Saved data entries:

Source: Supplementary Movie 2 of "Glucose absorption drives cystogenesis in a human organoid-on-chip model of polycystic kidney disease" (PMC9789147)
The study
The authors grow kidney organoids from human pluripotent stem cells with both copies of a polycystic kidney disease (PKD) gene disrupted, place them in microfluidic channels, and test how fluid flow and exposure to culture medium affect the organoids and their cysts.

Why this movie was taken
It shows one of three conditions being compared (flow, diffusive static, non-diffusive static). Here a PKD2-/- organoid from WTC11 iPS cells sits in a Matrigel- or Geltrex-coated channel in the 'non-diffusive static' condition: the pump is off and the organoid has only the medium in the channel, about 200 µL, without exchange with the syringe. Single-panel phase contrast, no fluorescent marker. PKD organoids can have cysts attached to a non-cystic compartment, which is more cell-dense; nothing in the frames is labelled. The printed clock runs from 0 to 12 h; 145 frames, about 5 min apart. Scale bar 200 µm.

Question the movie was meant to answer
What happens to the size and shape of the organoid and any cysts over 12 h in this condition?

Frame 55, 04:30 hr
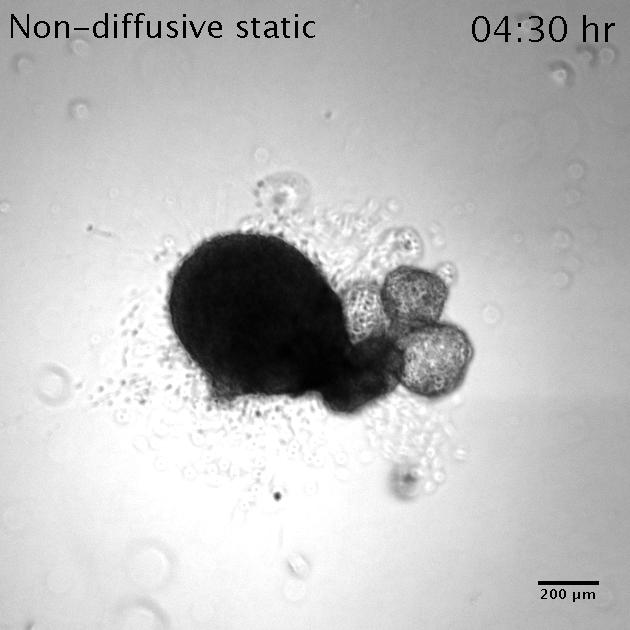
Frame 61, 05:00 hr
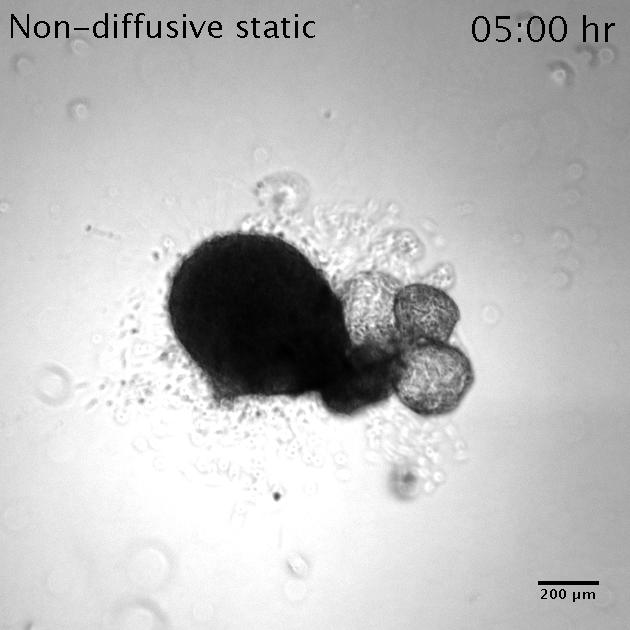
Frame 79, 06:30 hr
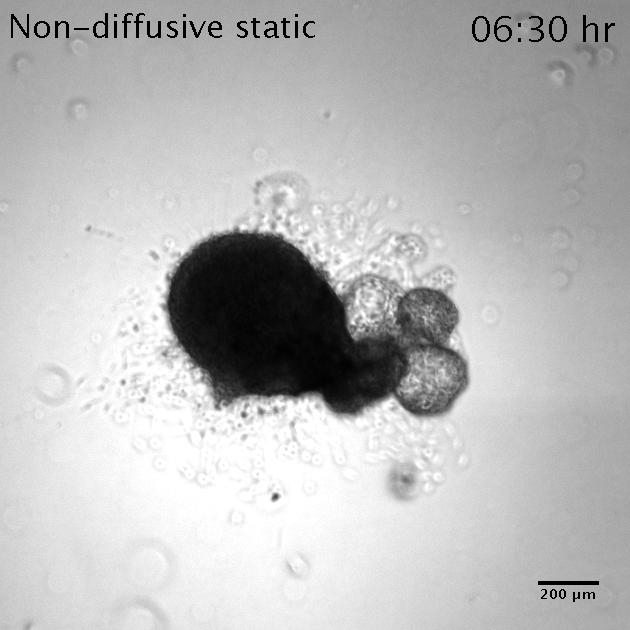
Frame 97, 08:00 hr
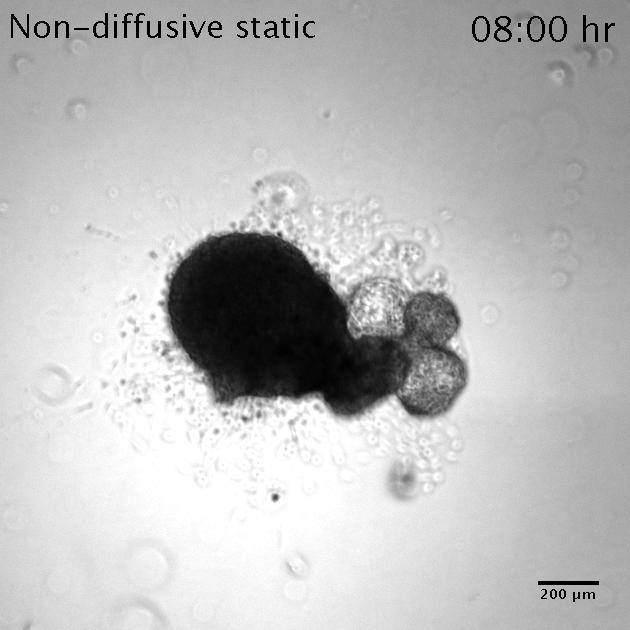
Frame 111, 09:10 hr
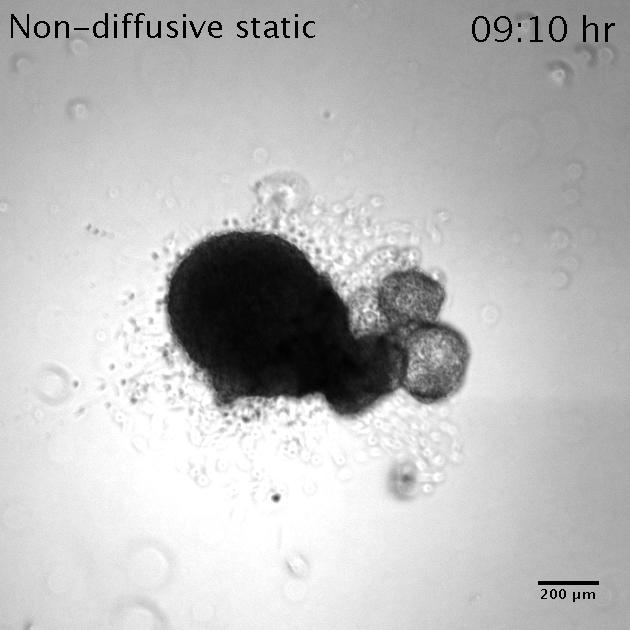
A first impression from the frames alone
The third cyst seems not to come back when its cover moves aside late in the movie, so it may have deflated. Seen: at 04:30 (frame 55) the upper cyst lies over the outer side of this compartment, yet a broad translucent rounded wall still shows between it and the body. At 12:00 (frame 145) the upper cyst has swung back to a roughly similar place, but only small translucent outlines remain in that gap and much of the broad dome is missing. The compartment was still clear and rounded near 08:00-08:50 and partly visible at 09:15. The notes call it mostly hidden; this matched-position comparison suggests loss of the compartment itself as well as overlap. Inference: it may have leaked or collapsed around the 09:10-09:55 lurches, or been pulled under the lobe, which covers more of its foot by then. A mechanical tear during a swing would tie the motion to fluid loss.

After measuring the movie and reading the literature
Third cyst is smaller but not lost
A thin-walled third cyst on one polycystic kidney organoid looks as if it vanishes late in the film, but part of its wall is still there at 12 hours: it had been getting smaller in outline since about 2.5 hours, and a neighbouring cyst covers much of what remains.

What cannot be tested comes first: with one plane and no dye, volume, leak and tear are all out of reach. The case is one compartment in one organoid.

This organoid carries two dark-rimmed outer cysts and a third, paler dome against its dense body. The first reader compared 04:30 with 12:00, saw that much of the dome was missing, and suggested it tore or leaked when the cysts lurched at 09:10-09:55.

The difference is real, but the comparison is not like for like. At 04:30 the upper cyst leaves 38-40 px (125-130 um) of the dome uncovered; at 12:00 it leaves 22-27 px. The better match is frame 113 (09:20), with 23-26 px uncovered. Side by side the two frames show a similar piece of wall, and at 12:00 an arched rim still passes under the upper cyst. Wall texture in a fixed strip is not reduced. So the compartment has not vanished.

It has become smaller in outline, and most of that came earlier. Its exposed rim fits a circle about 270 um wide at 02:30, 215 um at 05:00 and 190-220 um at 08:00. At the start of the film the same dome is largely covered and then emerges whole, so covering is enough to hide it.

Some measurements go the other way. The shoulder nearest the body drops about 8 px faster than before during frames 109-118. The neighbouring columns do not move through frame 114, which fits a push by the passing cyst, but a partial leak under the cover remains possible. In the last frames the automatic edge is ambiguous and no stronger than the sharpest background edges, so the late rim rests on its arch shape. The strip is also brighter late, for reasons unknown.

A plain shrinkage looks different: in the diffusive static movie the traced outline drops 7% and then 16% in two 5-minute steps and then regrows. None of the three other movies opened shows a cyst lost in a swing, and none repeats this condition.

The cause of the slow decrease is inferred. Fluid loss is somewhat favoured; turning or sinking beneath the advancing lobe is the main rival, since that border rises about 13 px.

The paper shows what looks like this organoid in Fig. 2b and, in Fig. 2g, plots three static cysts shrinking from about 2 h, without saying whether this compartment is among them. It reserves rupture-like constriction for flow. Searches returned no cyst torn by a neighbour. Low interest: overlap plus a slow decrease of a kind already plotted.

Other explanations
1. Mechanical tear or rapid leak during the swing (about 7%). For: faster shoulder drop in frames 109-118. Against: the adjacent columns 359-366 stay at row 285 through frame 114; wall and exposed width are the same at frames 113 and 145. A partial leak under the cover is not excluded. For comparison, the Movie 3 shrinkage takes 7% then 16% off the traced organoid outline in two 5-min steps.

2. Turning or sinking under body and lobe without volume loss (about 35% as main cause of the slow decrease). For: lower border rises about 13 px as the lobe advances; the upper cyst's outline also changes with swings. Against: top, width and lower border close in together while the dome stays rounded. Not excluded.

3. Upper cyst pushing the dome aside (a contributor, about 50%). For: exposed width goes 48, 40, 46 px over frames 54-58 and recovers; would explain the shoulder drop. Against: cannot explain the trend over hours while that cyst lay to the right.

4. Drift, focus or splice artefact (under 5%). Against: background stable to 2 px. A focus change inside the late strip is not excluded (brighter).

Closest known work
PMC9789147 (source paper, passages and Figs 1-2 opened): nearest. Same: some cysts in the non-diffusive static condition shrink gradually over hours; sudden constriction attributed to rupture is described under flow. Different: nothing found on 5-12 h or on this compartment. Left as new: only a descriptive detail of one cyst.

PMC12238380 (opened at 'collapse'): epiblast lumens collapse on fluid injection, an imposed change; loosely related.

PMC12807866 (abstract only): raised permeability lowers lumen pressure in pancreatic organoids; different tissue.

PMC8460836 (abstract only): lumen shape in MDCK spheroids; different question.

No retrieved title or opening described a cyst torn by its neighbour's swing.

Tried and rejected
Circle fits at frames 70, 79, 107, 110, 112, 144 and 145 locked on to wrong edges; the fit at 24 left out part of the dome; none is used. Automatic widths at rows 298-306 were unreliable beside dark neighbours. Row 320 edges jumped to wall texture. The top trace in columns 368-376 followed background over about frames 40-60. Extrapolating the top edge to frame 145 was first treated as a strong test; the re-run showed the late edge is ambiguous, so it is no longer relied on. Volume was not calculated: depth unknown.

*YOUR TASK*. Write out each record exactly as shown, but not its pictures.

*EXERCISE ANSWER*.
Source: Supplementary Movie 2 of "Glucose absorption drives cystogenesis in a human organoid-on-chip model of polycystic kidney disease" (PMC9789147)
The study
The authors grow kidney organoids from human pluripotent stem cells with both copies of a polycystic kidney disease (PKD) gene disrupted, place them in microfluidic channels, and test how fluid flow and exposure to culture medium affect the organoids and their cysts.

Why this movie was taken
It shows one of three conditions being compared (flow, diffusive static, non-diffusive static). Here a PKD2-/- organoid from WTC11 iPS cells sits in a Matrigel- or Geltrex-coated channel in the 'non-diffusive static' condition: the pump is off and the organoid has only the medium in the channel, about 200 µL, without exchange with the syringe. Single-panel phase contrast, no fluorescent marker. PKD organoids can have cysts attached to a non-cystic compartment, which is more cell-dense; nothing in the frames is labelled. The printed clock runs from 0 to 12 h; 145 frames, about 5 min apart. Scale bar 200 µm.

Question the movie was meant to answer
What happens to the size and shape of the organoid and any cysts over 12 h in this condition?

Frame 55, 04:30 hr
Frame 61, 05:00 hr
Frame 79, 06:30 hr
Frame 97, 08:00 hr
Frame 111, 09:10 hr
A first impression from the frames alone
The third cyst seems not to come back when its cover moves aside late in the movie, so it may have deflated. Seen: at 04:30 (frame 55) the upper cyst lies over the outer side of this compartment, yet a broad translucent rounded wall still shows between it and the body. At 12:00 (frame 145) the upper cyst has swung back to a roughly similar place, but only small translucent outlines remain in that gap and much of the broad dome is missing. The compartment was still clear and rounded near 08:00-08:50 and partly visible at 09:15. The notes call it mostly hidden; this matched-position comparison suggests loss of the compartment itself as well as overlap. Inference: it may have leaked or collapsed around the 09:10-09:55 lurches, or been pulled under the lobe, which covers more of its foot by then. A mechanical tear during a swing would tie the motion to fluid loss.

After measuring the movie and reading the literature
Third cyst is smaller but not lost
A thin-walled third cyst on one polycystic kidney organoid looks as if it vanishes late in the film, but part of its wall is still there at 12 hours: it had been getting smaller in outline since about 2.5 hours, and a neighbouring cyst covers much of what remains.

What cannot be tested comes first: with one plane and no dye, volume, leak and tear are all out of reach. The case is one compartment in one organoid.

This organoid carries two dark-rimmed outer cysts and a third, paler dome against its dense body. The first reader compared 04:30 with 12:00, saw that much of the dome was missing, and suggested it tore or leaked when the cysts lurched at 09:10-09:55.

The difference is real, but the comparison is not like for like. At 04:30 the upper cyst leaves 38-40 px (125-130 um) of the dome uncovered; at 12:00 it leaves 22-27 px. The better match is frame 113 (09:20), with 23-26 px uncovered. Side by side the two frames show a similar piece of wall, and at 12:00 an arched rim still passes under the upper cyst. Wall texture in a fixed strip is not reduced. So the compartment has not vanished.

It has become smaller in outline, and most of that came earlier. Its exposed rim fits a circle about 270 um wide at 02:30, 215 um at 05:00 and 190-220 um at 08:00. At the start of the film the same dome is largely covered and then emerges whole, so covering is enough to hide it.

Some measurements go the other way. The shoulder nearest the body drops about 8 px faster than before during frames 109-118. The neighbouring columns do not move through frame 114, which fits a push by the passing cyst, but a partial leak under the cover remains possible. In the last frames the automatic edge is ambiguous and no stronger than the sharpest background edges, so the late rim rests on its arch shape. The strip is also brighter late, for reasons unknown.

A plain shrinkage looks different: in the diffusive static movie the traced outline drops 7% and then 16% in two 5-minute steps and then regrows. None of the three other movies opened shows a cyst lost in a swing, and none repeats this condition.

The cause of the slow decrease is inferred. Fluid loss is somewhat favoured; turning or sinking beneath the advancing lobe is the main rival, since that border rises about 13 px.

The paper shows what looks like this organoid in Fig. 2b and, in Fig. 2g, plots three static cysts shrinking from about 2 h, without saying whether this compartment is among them. It reserves rupture-like constriction for flow. Searches returned no cyst torn by a neighbour. Low interest: overlap plus a slow decrease of a kind already plotted.

Other explanations
1. Mechanical tear or rapid leak during the swing (about 7%). For: faster shoulder drop in frames 109-118. Against: the adjacent columns 359-366 stay at row 285 through frame 114; wall and exposed width are the same at frames 113 and 145. A partial leak under the cover is not excluded. For comparison, the Movie 3 shrinkage takes 7% then 16% off the traced organoid outline in two 5-min steps.

2. Turning or sinking under body and lobe without volume loss (about 35% as main cause of the slow decrease). For: lower border rises about 13 px as the lobe advances; the upper cyst's outline also changes with swings. Against: top, width and lower border close in together while the dome stays rounded. Not excluded.

3. Upper cyst pushing the dome aside (a contributor, about 50%). For: exposed width goes 48, 40, 46 px over frames 54-58 and recovers; would explain the shoulder drop. Against: cannot explain the trend over hours while that cyst lay to the right.

4. Drift, focus or splice artefact (under 5%). Against: background stable to 2 px. A focus change inside the late strip is not excluded (brighter).

Closest known work
PMC9789147 (source paper, passages and Figs 1-2 opened): nearest. Same: some cysts in the non-diffusive static condition shrink gradually over hours; sudden constriction attributed to rupture is described under flow. Different: nothing found on 5-12 h or on this compartment. Left as new: only a descriptive detail of one cyst.

PMC12238380 (opened at 'collapse'): epiblast lumens collapse on fluid injection, an imposed change; loosely related.

PMC12807866 (abstract only): raised permeability lowers lumen pressure in pancreatic organoids; different tissue.

PMC8460836 (abstract only): lumen shape in MDCK spheroids; different question.

No retrieved title or opening described a cyst torn by its neighbour's swing.

Tried and rejected
Circle fits at frames 70, 79, 107, 110, 112, 144 and 145 locked on to wrong edges; the fit at 24 left out part of the dome; none is used. Automatic widths at rows 298-306 were unreliable beside dark neighbours. Row 320 edges jumped to wall texture. The top trace in columns 368-376 followed background over about frames 40-60. Extrapolating the top edge to frame 145 was first treated as a strong test; the re-run showed the late edge is ambiguous, so it is no longer relied on. Volume was not calculated: depth unknown.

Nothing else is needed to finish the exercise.